ACTIVITY – Go line by line through the data and copy those with the word "Source".

Collection entries
###
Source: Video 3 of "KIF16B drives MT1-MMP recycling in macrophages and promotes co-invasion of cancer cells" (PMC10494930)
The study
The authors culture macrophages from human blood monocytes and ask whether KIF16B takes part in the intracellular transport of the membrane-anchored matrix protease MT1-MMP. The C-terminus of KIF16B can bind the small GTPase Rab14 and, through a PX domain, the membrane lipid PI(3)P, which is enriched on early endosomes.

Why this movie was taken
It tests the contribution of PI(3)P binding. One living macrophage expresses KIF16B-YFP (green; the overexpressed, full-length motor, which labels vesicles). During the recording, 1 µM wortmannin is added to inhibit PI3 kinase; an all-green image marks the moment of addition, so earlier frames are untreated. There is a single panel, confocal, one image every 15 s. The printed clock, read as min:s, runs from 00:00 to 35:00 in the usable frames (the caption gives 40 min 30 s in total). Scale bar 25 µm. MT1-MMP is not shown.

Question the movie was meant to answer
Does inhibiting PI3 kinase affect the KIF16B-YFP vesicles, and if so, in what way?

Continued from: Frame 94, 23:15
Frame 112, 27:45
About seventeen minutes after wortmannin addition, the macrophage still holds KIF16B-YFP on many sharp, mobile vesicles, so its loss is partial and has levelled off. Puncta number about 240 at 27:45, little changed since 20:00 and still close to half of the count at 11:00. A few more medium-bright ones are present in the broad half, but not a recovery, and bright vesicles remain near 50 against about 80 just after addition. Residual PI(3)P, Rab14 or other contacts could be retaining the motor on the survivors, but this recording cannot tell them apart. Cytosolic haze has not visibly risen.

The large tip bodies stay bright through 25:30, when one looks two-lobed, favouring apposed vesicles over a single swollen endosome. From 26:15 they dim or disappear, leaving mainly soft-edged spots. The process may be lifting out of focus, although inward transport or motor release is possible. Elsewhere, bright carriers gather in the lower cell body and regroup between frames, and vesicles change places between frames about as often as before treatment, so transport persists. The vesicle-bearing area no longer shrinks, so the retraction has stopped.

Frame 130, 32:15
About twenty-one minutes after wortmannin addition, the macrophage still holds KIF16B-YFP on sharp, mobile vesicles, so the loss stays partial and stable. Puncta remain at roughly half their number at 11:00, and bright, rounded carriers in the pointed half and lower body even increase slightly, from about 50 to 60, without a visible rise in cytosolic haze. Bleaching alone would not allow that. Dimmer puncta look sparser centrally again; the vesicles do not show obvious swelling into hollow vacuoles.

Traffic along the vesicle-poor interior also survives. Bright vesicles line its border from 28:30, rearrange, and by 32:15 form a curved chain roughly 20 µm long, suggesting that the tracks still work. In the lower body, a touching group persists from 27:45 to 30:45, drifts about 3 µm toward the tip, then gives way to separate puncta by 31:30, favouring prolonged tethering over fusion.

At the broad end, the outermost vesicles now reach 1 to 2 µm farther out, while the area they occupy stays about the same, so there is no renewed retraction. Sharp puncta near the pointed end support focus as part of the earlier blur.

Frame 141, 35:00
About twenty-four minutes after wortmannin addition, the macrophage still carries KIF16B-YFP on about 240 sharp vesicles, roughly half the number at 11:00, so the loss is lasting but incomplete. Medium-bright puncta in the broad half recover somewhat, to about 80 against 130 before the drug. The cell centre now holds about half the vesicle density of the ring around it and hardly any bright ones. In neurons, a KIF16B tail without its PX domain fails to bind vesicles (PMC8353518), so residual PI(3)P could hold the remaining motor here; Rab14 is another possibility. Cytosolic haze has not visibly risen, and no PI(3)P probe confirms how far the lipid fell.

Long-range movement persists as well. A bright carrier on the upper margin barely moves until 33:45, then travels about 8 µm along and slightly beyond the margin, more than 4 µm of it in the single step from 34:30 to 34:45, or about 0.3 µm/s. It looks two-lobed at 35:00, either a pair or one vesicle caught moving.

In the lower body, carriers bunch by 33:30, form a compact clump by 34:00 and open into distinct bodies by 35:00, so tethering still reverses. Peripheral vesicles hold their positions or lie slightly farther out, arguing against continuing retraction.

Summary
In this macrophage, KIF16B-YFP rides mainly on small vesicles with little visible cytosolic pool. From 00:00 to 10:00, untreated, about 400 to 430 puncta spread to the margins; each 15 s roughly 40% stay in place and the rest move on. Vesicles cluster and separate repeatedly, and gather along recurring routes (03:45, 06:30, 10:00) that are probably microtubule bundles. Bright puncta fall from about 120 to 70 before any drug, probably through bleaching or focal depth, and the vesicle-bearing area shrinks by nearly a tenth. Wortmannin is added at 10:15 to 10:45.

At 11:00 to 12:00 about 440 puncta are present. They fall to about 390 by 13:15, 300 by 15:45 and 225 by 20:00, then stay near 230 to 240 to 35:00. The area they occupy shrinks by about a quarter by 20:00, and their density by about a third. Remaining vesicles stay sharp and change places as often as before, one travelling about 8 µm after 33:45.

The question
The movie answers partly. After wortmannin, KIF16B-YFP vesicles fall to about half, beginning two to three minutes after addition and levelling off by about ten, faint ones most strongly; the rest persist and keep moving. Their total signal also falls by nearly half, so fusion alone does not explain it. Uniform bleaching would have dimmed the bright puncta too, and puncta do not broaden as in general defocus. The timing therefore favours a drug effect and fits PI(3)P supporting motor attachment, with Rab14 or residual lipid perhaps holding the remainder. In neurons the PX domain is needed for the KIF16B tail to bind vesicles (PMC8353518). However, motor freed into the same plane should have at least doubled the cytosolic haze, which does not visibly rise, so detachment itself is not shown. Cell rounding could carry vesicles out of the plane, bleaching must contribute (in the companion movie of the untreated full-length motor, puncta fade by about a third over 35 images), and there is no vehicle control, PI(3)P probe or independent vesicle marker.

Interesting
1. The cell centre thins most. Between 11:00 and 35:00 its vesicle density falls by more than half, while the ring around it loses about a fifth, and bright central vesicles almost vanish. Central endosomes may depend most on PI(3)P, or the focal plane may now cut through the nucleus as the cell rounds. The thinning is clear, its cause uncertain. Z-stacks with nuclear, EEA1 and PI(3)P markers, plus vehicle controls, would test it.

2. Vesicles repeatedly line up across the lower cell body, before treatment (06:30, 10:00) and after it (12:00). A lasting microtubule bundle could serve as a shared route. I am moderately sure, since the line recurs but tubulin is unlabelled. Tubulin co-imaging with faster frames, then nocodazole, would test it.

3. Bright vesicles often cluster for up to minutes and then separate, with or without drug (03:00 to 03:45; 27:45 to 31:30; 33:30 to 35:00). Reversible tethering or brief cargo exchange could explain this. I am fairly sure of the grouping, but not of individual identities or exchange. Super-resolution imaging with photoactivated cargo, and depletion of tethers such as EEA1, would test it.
###
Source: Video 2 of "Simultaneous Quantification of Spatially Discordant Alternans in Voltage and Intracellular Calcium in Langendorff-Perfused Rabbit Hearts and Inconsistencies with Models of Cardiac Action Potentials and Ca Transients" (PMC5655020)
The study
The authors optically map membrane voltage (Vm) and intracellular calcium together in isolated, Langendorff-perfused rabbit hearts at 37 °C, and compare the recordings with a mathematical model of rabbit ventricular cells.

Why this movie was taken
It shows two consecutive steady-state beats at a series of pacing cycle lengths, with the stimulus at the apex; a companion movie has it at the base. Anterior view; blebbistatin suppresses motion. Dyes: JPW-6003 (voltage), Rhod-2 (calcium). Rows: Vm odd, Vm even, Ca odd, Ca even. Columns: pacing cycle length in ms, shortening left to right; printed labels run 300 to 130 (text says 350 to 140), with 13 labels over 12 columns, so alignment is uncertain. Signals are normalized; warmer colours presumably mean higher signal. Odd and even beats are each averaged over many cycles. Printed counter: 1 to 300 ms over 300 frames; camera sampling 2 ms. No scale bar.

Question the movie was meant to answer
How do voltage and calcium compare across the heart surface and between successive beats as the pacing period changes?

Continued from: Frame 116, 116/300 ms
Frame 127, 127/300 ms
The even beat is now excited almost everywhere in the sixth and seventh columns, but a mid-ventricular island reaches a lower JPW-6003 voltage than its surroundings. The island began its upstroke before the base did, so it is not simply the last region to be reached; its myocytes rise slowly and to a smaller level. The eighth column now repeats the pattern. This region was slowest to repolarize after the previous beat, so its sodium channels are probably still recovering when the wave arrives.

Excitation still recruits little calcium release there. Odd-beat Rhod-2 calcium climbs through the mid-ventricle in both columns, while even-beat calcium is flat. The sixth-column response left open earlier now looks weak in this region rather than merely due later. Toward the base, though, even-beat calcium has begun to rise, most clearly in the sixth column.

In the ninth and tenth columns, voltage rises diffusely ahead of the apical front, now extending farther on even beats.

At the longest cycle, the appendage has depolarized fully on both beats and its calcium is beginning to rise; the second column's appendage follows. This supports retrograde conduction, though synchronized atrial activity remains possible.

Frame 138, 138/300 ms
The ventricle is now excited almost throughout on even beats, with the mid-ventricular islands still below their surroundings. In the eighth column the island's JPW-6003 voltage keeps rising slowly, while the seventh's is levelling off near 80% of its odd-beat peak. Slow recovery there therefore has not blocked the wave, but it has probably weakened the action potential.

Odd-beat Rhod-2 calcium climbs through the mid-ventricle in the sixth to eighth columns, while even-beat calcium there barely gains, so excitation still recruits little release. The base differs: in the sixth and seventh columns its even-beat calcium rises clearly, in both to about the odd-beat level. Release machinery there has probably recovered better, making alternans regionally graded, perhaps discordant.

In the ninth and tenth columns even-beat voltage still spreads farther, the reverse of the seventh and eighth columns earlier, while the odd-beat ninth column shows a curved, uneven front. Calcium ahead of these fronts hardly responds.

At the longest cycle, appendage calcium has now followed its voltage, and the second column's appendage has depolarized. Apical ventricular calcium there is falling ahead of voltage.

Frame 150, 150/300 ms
###
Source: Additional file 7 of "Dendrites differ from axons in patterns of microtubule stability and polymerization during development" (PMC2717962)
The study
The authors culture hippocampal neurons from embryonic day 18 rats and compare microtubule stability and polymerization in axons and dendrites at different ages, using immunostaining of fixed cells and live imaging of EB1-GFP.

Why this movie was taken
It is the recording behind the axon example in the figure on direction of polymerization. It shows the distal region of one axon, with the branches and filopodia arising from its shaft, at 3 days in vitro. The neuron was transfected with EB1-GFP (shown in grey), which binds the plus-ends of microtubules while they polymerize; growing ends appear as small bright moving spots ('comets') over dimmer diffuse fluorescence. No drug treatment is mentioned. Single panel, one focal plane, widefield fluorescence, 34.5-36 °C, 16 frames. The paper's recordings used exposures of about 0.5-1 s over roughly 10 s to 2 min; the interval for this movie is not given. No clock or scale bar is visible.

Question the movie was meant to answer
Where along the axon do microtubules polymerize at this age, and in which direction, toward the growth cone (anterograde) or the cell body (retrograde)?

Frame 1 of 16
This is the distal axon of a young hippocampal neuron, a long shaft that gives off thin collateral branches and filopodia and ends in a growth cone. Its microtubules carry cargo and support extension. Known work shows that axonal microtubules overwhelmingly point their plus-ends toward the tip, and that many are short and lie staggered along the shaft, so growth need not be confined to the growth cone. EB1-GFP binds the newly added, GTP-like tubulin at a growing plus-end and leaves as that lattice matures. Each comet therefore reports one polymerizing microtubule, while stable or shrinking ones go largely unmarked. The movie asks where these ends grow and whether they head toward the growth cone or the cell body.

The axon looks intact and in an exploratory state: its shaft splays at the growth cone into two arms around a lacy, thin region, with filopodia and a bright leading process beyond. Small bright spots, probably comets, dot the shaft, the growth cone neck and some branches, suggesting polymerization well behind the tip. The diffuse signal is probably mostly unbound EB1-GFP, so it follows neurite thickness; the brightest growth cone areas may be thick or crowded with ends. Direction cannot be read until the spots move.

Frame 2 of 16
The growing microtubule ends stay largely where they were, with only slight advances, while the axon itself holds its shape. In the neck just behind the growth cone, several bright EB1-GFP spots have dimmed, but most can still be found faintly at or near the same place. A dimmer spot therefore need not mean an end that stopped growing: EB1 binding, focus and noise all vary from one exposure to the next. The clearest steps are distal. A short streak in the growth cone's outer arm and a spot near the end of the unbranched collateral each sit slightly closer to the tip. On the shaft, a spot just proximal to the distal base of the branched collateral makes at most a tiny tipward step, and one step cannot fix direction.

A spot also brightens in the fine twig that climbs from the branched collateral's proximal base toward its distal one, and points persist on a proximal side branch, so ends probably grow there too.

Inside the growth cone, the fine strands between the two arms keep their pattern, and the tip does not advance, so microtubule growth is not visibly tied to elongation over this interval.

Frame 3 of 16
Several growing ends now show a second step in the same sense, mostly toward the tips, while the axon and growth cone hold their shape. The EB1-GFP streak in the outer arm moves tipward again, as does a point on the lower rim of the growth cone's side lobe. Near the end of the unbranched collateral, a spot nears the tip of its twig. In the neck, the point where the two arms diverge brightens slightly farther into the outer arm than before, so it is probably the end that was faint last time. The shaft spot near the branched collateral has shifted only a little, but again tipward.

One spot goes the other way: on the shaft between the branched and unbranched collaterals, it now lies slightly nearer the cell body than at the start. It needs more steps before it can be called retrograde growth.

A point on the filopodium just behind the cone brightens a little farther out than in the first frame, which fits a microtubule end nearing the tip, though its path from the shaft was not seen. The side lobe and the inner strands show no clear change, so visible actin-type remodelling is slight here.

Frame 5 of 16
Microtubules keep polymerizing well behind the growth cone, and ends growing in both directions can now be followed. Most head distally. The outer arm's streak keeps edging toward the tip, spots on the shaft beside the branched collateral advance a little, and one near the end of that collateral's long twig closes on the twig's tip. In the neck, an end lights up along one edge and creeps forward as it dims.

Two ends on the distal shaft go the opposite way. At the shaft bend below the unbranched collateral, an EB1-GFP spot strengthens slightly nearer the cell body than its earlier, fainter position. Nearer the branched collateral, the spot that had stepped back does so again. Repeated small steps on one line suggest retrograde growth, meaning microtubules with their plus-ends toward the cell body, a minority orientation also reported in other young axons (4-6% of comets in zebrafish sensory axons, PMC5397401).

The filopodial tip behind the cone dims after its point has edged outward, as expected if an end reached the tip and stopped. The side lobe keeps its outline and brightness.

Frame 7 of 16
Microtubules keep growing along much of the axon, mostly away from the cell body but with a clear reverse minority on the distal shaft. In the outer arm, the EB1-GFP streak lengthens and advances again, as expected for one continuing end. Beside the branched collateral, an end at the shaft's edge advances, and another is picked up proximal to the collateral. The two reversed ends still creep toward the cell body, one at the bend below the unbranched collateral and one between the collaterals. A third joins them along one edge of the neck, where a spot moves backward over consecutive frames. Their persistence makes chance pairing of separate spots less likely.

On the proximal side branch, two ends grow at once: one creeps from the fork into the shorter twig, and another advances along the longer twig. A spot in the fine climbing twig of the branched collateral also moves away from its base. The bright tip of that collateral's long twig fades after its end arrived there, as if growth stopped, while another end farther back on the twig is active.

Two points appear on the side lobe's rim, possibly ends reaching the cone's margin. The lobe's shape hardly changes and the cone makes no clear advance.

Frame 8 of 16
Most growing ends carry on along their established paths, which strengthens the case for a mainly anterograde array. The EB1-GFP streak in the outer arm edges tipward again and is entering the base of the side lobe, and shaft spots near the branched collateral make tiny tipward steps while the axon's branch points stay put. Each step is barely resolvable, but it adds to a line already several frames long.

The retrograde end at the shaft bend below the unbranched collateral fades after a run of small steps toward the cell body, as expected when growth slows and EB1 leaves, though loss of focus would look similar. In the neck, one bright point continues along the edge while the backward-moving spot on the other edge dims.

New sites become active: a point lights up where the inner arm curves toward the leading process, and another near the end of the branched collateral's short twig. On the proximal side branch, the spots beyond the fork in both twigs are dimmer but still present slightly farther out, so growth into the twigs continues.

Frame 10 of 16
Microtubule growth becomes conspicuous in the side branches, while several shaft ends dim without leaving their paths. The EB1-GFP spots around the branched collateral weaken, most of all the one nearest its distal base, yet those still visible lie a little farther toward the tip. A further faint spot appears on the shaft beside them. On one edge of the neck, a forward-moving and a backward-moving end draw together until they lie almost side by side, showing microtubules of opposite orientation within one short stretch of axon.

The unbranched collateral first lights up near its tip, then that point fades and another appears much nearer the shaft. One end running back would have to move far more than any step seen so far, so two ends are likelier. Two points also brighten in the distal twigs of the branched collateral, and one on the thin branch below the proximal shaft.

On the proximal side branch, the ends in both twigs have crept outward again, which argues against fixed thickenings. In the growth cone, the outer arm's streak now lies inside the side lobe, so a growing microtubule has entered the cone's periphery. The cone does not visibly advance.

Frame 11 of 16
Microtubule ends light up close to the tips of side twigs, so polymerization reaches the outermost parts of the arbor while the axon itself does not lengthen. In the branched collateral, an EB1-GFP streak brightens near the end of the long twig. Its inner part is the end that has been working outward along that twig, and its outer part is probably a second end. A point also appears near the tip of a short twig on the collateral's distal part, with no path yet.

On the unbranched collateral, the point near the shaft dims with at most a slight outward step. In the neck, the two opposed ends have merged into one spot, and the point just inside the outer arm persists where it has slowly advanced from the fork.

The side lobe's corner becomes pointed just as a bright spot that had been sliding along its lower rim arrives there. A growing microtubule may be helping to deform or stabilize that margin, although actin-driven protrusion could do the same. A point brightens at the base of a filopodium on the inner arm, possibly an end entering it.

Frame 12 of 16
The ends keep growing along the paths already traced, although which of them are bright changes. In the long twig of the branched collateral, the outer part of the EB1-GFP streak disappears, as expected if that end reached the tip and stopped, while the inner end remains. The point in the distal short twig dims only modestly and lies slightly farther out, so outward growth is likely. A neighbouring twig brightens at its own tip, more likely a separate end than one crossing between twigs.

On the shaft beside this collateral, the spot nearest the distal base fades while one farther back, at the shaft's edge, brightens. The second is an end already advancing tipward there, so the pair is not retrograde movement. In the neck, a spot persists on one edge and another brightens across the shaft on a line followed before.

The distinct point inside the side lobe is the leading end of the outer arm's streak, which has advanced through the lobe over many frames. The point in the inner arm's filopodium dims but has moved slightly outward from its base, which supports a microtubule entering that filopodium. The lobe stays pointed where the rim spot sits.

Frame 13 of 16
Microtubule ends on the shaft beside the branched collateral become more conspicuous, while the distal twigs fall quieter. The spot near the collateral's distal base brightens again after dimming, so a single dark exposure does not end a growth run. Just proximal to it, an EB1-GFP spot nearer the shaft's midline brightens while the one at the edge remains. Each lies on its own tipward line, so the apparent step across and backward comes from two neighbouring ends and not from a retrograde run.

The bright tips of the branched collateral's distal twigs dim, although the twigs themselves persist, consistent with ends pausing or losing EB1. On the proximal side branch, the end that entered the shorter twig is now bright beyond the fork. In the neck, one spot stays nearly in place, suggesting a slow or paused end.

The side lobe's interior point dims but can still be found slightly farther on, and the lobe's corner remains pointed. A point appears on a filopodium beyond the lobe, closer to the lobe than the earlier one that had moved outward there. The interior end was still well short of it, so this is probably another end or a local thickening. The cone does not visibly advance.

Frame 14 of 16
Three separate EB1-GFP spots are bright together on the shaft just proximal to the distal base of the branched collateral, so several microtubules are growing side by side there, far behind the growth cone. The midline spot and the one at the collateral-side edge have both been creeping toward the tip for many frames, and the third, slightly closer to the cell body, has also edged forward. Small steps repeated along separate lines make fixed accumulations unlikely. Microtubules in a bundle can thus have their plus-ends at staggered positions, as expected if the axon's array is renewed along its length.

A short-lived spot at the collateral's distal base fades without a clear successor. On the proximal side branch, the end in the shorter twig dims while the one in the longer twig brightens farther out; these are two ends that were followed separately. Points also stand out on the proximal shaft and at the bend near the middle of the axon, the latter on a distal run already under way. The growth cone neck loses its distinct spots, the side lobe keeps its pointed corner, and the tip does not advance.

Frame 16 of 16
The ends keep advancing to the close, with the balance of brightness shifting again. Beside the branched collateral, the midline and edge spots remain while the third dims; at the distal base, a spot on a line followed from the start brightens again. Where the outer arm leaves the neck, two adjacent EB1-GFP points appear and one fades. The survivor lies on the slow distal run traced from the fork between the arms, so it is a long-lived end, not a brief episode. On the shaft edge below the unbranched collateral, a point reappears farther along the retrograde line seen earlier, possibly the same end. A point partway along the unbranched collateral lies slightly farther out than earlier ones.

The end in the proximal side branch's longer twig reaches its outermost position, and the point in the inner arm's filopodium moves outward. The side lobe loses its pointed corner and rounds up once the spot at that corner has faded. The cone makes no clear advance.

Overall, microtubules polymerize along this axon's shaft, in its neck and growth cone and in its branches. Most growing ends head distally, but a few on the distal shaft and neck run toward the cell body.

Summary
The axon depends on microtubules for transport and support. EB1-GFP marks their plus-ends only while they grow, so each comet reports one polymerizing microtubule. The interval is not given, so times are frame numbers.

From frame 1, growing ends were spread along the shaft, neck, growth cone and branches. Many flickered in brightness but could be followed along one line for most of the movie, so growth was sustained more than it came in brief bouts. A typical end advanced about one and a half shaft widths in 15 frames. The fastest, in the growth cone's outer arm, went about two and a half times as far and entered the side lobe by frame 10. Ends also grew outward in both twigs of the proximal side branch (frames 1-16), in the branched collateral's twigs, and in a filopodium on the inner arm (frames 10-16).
###
ANSWER TO THIS EXERCISE –
Source: Video 3 of "KIF16B drives MT1-MMP recycling in macrophages and promotes co-invasion of cancer cells" (PMC10494930)
Source: Video 2 of "Simultaneous Quantification of Spatially Discordant Alternans in Voltage and Intracellular Calcium in Langendorff-Perfused Rabbit Hearts and Inconsistencies with Models of Cardiac Action Potentials and Ca Transients" (PMC5655020)
Source: Additional file 7 of "Dendrites differ from axons in patterns of microtubule stability and polymerization during development" (PMC2717962)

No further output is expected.